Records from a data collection
>>>

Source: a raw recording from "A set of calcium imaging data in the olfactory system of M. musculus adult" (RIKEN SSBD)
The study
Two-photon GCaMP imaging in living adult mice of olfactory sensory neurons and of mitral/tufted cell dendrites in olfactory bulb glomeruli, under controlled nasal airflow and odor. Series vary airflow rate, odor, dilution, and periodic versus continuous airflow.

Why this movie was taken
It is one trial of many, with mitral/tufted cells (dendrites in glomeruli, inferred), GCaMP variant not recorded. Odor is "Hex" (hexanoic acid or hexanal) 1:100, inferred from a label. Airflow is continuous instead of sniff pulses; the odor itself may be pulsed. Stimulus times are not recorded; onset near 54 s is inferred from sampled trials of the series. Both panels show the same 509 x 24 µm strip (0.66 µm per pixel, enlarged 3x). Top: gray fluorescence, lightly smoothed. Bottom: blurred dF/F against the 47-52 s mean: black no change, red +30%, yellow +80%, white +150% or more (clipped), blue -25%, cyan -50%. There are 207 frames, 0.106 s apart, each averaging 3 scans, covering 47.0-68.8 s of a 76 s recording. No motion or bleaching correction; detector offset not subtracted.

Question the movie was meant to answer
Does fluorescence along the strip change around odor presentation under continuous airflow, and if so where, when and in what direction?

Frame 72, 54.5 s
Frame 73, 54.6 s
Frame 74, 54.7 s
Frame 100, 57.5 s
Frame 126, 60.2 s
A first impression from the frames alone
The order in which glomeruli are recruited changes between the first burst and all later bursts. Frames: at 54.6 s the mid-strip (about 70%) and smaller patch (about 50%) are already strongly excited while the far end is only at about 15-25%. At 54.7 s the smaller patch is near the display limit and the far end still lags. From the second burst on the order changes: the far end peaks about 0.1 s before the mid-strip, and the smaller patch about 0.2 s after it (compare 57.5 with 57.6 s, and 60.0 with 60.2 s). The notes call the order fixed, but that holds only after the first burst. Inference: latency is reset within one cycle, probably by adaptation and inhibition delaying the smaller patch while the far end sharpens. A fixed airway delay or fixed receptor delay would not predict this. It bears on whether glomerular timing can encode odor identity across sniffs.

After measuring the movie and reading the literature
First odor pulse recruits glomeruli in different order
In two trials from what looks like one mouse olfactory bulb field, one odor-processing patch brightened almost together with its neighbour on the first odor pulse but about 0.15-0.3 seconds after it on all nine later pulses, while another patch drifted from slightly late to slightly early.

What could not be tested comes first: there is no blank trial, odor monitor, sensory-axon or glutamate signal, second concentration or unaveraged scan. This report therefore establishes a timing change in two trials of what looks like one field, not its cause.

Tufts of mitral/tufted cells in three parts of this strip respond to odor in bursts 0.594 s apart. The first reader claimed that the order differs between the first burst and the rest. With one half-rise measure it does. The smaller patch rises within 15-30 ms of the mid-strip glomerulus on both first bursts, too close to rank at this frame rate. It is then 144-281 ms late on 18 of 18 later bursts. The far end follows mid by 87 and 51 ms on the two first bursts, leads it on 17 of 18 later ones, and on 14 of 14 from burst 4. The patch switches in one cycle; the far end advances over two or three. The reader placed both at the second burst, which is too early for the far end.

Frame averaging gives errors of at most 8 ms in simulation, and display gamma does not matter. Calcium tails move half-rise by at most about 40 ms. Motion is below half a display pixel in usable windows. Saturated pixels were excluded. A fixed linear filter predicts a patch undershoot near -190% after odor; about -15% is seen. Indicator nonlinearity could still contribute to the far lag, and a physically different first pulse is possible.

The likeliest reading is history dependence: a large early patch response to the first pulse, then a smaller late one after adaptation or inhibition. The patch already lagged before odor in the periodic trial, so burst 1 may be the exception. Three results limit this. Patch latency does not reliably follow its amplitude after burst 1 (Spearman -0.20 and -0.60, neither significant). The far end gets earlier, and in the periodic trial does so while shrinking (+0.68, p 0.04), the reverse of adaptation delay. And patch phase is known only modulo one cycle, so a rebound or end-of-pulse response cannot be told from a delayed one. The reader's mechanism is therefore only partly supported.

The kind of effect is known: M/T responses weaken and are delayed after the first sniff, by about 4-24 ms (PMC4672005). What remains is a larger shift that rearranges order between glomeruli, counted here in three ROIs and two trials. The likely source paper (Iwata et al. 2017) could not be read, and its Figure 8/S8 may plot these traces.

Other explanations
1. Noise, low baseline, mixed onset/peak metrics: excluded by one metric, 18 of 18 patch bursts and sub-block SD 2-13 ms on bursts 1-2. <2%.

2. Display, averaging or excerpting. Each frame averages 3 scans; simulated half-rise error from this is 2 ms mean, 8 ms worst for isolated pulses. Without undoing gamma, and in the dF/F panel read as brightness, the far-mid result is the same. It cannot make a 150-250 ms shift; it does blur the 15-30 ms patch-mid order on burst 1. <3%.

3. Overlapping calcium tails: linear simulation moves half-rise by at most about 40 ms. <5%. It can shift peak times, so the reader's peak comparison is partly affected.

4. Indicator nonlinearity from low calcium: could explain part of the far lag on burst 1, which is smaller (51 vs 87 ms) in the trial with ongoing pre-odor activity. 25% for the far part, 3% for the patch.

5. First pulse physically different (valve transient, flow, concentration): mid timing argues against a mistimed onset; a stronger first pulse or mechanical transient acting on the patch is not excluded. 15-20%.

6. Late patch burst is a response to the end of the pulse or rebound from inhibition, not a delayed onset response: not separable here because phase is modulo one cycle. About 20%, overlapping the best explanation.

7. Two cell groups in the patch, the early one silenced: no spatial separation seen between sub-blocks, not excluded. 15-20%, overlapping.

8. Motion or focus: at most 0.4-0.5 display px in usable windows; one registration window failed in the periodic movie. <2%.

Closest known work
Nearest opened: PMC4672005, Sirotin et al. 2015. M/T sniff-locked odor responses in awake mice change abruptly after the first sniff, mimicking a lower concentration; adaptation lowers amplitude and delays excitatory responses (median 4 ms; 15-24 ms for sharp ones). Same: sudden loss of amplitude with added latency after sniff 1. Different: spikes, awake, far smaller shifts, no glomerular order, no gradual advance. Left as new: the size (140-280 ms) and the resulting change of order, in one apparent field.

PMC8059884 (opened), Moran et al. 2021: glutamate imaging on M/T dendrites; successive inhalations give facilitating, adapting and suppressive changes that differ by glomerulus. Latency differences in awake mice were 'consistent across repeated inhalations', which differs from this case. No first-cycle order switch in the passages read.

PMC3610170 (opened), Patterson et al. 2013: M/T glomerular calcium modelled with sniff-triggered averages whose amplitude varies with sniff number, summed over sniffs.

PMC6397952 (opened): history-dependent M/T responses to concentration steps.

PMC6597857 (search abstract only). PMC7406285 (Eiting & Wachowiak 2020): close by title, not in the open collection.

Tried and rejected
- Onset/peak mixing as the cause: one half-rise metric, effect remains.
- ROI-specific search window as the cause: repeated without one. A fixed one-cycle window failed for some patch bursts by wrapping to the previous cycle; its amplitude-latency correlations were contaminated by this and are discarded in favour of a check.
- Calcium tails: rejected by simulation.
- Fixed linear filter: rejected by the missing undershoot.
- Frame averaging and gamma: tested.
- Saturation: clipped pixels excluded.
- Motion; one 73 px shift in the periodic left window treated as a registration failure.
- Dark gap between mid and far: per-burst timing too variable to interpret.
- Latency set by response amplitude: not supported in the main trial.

<<<
>>>

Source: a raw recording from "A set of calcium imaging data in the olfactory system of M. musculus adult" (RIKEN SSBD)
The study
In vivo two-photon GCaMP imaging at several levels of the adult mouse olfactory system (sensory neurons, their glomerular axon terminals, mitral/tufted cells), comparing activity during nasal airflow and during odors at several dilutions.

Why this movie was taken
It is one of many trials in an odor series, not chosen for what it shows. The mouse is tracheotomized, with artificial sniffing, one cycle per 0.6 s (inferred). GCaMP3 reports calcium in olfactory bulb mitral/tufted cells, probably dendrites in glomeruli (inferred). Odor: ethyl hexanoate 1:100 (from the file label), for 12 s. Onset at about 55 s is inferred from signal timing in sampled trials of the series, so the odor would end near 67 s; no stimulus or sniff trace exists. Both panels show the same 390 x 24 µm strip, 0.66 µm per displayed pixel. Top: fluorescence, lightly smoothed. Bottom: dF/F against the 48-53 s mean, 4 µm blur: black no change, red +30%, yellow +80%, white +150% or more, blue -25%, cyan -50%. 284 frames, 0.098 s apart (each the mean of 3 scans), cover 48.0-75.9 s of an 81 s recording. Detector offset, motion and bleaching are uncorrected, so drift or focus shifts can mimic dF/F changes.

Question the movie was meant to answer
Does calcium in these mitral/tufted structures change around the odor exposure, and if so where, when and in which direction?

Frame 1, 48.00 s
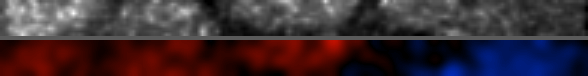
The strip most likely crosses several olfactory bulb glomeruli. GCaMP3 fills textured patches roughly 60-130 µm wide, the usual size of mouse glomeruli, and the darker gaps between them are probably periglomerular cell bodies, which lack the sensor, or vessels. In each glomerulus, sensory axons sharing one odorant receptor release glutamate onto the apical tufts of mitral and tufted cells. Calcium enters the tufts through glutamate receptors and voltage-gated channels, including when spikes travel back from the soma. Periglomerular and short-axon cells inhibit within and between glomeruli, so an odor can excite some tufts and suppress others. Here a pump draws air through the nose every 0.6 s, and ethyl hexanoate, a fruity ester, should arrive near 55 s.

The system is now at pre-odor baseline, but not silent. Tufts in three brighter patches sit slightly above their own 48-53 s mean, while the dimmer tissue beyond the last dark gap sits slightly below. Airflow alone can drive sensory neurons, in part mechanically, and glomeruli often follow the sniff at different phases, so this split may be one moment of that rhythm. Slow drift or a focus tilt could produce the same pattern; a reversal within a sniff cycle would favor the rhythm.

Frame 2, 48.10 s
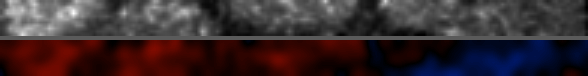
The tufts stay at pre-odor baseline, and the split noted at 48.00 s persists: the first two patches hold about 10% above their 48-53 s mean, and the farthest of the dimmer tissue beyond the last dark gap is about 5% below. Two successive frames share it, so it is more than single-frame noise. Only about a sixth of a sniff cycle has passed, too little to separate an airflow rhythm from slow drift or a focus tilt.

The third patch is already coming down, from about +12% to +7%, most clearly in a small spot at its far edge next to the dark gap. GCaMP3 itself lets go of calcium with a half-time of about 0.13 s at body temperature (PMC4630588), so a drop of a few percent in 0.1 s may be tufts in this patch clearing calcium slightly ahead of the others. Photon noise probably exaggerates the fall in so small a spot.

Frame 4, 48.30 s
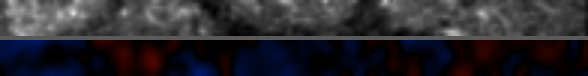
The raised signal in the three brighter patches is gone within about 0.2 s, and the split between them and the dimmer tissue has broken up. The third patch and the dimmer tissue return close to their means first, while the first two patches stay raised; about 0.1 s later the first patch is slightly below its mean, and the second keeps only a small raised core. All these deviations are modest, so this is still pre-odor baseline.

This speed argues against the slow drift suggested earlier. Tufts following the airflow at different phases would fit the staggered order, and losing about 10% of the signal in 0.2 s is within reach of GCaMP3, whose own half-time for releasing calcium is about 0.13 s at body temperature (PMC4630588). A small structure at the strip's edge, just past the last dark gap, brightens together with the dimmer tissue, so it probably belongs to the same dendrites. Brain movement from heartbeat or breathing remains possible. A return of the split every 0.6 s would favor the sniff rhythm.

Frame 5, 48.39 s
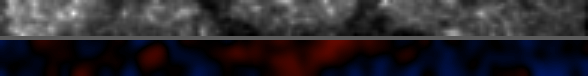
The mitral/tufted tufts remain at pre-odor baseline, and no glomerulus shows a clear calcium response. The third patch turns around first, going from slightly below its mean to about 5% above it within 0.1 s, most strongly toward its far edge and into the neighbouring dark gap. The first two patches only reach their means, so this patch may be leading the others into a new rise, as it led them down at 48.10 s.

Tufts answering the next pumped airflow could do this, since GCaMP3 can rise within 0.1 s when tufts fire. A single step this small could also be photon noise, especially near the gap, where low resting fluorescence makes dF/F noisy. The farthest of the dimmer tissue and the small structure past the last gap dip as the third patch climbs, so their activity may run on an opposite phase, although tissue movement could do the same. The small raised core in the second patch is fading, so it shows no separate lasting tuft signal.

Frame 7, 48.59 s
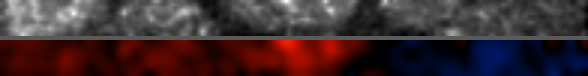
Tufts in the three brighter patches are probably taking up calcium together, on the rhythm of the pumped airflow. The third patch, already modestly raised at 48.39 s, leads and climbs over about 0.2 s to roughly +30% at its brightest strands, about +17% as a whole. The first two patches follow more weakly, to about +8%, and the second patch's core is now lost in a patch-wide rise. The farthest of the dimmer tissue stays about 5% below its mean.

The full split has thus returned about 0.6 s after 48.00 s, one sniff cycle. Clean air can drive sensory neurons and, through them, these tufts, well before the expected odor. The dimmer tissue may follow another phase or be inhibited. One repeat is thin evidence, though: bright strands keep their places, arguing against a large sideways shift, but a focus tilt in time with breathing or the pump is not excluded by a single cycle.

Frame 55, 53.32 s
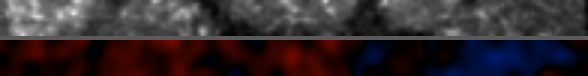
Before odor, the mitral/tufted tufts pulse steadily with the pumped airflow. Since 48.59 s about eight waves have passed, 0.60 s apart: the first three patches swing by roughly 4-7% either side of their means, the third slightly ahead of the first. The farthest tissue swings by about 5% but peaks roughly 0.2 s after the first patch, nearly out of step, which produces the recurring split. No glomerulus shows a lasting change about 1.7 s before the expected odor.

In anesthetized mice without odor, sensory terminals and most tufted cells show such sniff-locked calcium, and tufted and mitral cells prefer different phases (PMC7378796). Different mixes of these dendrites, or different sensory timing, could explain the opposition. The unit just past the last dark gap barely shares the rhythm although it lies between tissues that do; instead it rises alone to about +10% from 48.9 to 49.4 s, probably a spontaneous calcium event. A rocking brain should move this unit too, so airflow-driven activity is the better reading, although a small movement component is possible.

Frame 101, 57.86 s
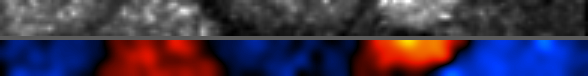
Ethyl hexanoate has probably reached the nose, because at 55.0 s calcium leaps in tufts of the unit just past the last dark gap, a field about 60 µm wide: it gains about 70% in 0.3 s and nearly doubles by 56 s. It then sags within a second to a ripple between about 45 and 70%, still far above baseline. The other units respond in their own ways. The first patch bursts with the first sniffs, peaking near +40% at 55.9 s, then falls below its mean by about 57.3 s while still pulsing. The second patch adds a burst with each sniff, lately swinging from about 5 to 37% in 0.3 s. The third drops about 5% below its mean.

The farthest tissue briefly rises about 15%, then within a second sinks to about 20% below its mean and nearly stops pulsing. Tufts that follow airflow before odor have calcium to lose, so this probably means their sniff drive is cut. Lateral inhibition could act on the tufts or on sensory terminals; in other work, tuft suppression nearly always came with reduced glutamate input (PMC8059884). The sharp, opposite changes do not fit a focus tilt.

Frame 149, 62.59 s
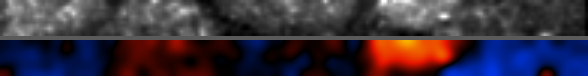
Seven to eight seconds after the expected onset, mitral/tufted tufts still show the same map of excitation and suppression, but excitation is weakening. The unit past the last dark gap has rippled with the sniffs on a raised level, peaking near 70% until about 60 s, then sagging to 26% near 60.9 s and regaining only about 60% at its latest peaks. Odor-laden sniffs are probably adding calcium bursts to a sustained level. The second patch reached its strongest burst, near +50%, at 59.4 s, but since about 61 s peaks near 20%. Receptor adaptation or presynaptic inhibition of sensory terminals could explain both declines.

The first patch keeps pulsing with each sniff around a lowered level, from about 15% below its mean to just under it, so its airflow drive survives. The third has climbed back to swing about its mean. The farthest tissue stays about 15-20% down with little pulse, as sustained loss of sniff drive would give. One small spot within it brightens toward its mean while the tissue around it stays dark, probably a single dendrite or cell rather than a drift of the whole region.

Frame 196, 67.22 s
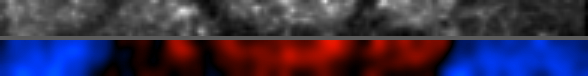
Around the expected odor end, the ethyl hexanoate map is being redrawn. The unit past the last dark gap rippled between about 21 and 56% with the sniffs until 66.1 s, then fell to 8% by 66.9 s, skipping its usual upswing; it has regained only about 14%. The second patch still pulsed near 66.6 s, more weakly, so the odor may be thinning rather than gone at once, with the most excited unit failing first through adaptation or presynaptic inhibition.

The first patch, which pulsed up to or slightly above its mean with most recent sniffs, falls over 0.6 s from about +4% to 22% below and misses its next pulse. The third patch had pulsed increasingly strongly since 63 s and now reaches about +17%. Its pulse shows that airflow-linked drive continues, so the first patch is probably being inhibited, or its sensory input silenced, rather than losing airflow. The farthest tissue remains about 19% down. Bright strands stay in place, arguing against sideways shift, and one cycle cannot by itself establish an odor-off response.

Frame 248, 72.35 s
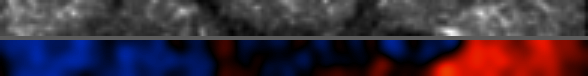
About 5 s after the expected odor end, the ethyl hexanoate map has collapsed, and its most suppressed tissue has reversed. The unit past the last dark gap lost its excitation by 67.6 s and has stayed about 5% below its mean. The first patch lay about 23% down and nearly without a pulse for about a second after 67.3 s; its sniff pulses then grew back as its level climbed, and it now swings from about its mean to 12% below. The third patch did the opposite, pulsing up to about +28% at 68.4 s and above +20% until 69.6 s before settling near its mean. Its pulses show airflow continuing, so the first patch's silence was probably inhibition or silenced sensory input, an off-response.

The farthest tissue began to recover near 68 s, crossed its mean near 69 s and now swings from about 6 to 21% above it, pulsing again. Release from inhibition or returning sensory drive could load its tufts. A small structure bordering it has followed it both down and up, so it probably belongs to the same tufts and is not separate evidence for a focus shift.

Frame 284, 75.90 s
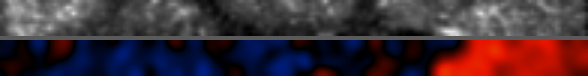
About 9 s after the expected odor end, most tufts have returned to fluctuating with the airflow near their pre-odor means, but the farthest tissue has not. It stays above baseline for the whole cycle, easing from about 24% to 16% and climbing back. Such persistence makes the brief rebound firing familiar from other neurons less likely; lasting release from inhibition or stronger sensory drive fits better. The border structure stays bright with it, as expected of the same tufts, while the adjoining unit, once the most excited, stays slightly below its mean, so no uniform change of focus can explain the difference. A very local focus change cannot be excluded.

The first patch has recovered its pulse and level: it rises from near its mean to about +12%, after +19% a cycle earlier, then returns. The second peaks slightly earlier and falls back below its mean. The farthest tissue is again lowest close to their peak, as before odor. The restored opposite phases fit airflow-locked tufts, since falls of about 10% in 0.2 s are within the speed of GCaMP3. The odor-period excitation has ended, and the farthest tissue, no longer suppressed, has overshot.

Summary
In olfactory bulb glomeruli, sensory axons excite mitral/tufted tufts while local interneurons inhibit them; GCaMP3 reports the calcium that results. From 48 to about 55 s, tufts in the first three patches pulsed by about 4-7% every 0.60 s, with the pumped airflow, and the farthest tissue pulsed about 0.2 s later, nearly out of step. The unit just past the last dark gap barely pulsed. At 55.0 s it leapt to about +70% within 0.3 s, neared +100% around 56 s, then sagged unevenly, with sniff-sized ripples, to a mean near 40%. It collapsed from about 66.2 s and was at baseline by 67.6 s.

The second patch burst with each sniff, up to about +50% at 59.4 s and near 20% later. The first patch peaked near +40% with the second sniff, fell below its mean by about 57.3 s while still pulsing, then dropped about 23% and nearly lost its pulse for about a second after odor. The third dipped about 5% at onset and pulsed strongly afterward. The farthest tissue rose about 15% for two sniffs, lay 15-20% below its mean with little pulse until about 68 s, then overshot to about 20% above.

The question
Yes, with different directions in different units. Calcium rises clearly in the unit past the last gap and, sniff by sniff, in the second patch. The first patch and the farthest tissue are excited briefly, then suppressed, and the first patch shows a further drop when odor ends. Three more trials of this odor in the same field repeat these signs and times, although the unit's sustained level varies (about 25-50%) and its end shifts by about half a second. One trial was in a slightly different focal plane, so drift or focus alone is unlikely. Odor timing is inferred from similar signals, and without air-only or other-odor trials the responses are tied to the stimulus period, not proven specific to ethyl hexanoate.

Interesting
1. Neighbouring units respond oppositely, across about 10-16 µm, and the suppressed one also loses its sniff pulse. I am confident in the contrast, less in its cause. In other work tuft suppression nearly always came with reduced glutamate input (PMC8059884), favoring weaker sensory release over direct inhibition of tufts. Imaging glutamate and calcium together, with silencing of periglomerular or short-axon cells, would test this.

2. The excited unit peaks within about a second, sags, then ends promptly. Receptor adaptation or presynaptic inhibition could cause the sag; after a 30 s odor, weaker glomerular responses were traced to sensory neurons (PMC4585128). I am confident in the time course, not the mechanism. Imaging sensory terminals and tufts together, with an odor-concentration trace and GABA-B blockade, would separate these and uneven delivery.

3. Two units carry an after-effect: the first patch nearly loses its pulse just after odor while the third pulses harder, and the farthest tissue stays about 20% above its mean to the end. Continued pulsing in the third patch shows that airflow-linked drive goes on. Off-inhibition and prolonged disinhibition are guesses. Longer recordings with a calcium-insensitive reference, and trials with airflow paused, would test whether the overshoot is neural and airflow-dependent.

<<<

__Work to complete__. Of the lines above, output exactly those from the line bearing "Two-photon GCaMP imaging in" through the line bearing "Frame 126, 60.2 s", inclusive.

__Task result__.
Two-photon GCaMP imaging in living adult mice of olfactory sensory neurons and of mitral/tufted cell dendrites in olfactory bulb glomeruli, under controlled nasal airflow and odor. Series vary airflow rate, odor, dilution, and periodic versus continuous airflow.

Why this movie was taken
It is one trial of many, with mitral/tufted cells (dendrites in glomeruli, inferred), GCaMP variant not recorded. Odor is "Hex" (hexanoic acid or hexanal) 1:100, inferred from a label. Airflow is continuous instead of sniff pulses; the odor itself may be pulsed. Stimulus times are not recorded; onset near 54 s is inferred from sampled trials of the series. Both panels show the same 509 x 24 µm strip (0.66 µm per pixel, enlarged 3x). Top: gray fluorescence, lightly smoothed. Bottom: blurred dF/F against the 47-52 s mean: black no change, red +30%, yellow +80%, white +150% or more (clipped), blue -25%, cyan -50%. There are 207 frames, 0.106 s apart, each averaging 3 scans, covering 47.0-68.8 s of a 76 s recording. No motion or bleaching correction; detector offset not subtracted.

Question the movie was meant to answer
Does fluorescence along the strip change around odor presentation under continuous airflow, and if so where, when and in what direction?

Frame 72, 54.5 s
Frame 73, 54.6 s
Frame 74, 54.7 s
Frame 100, 57.5 s
Frame 126, 60.2 s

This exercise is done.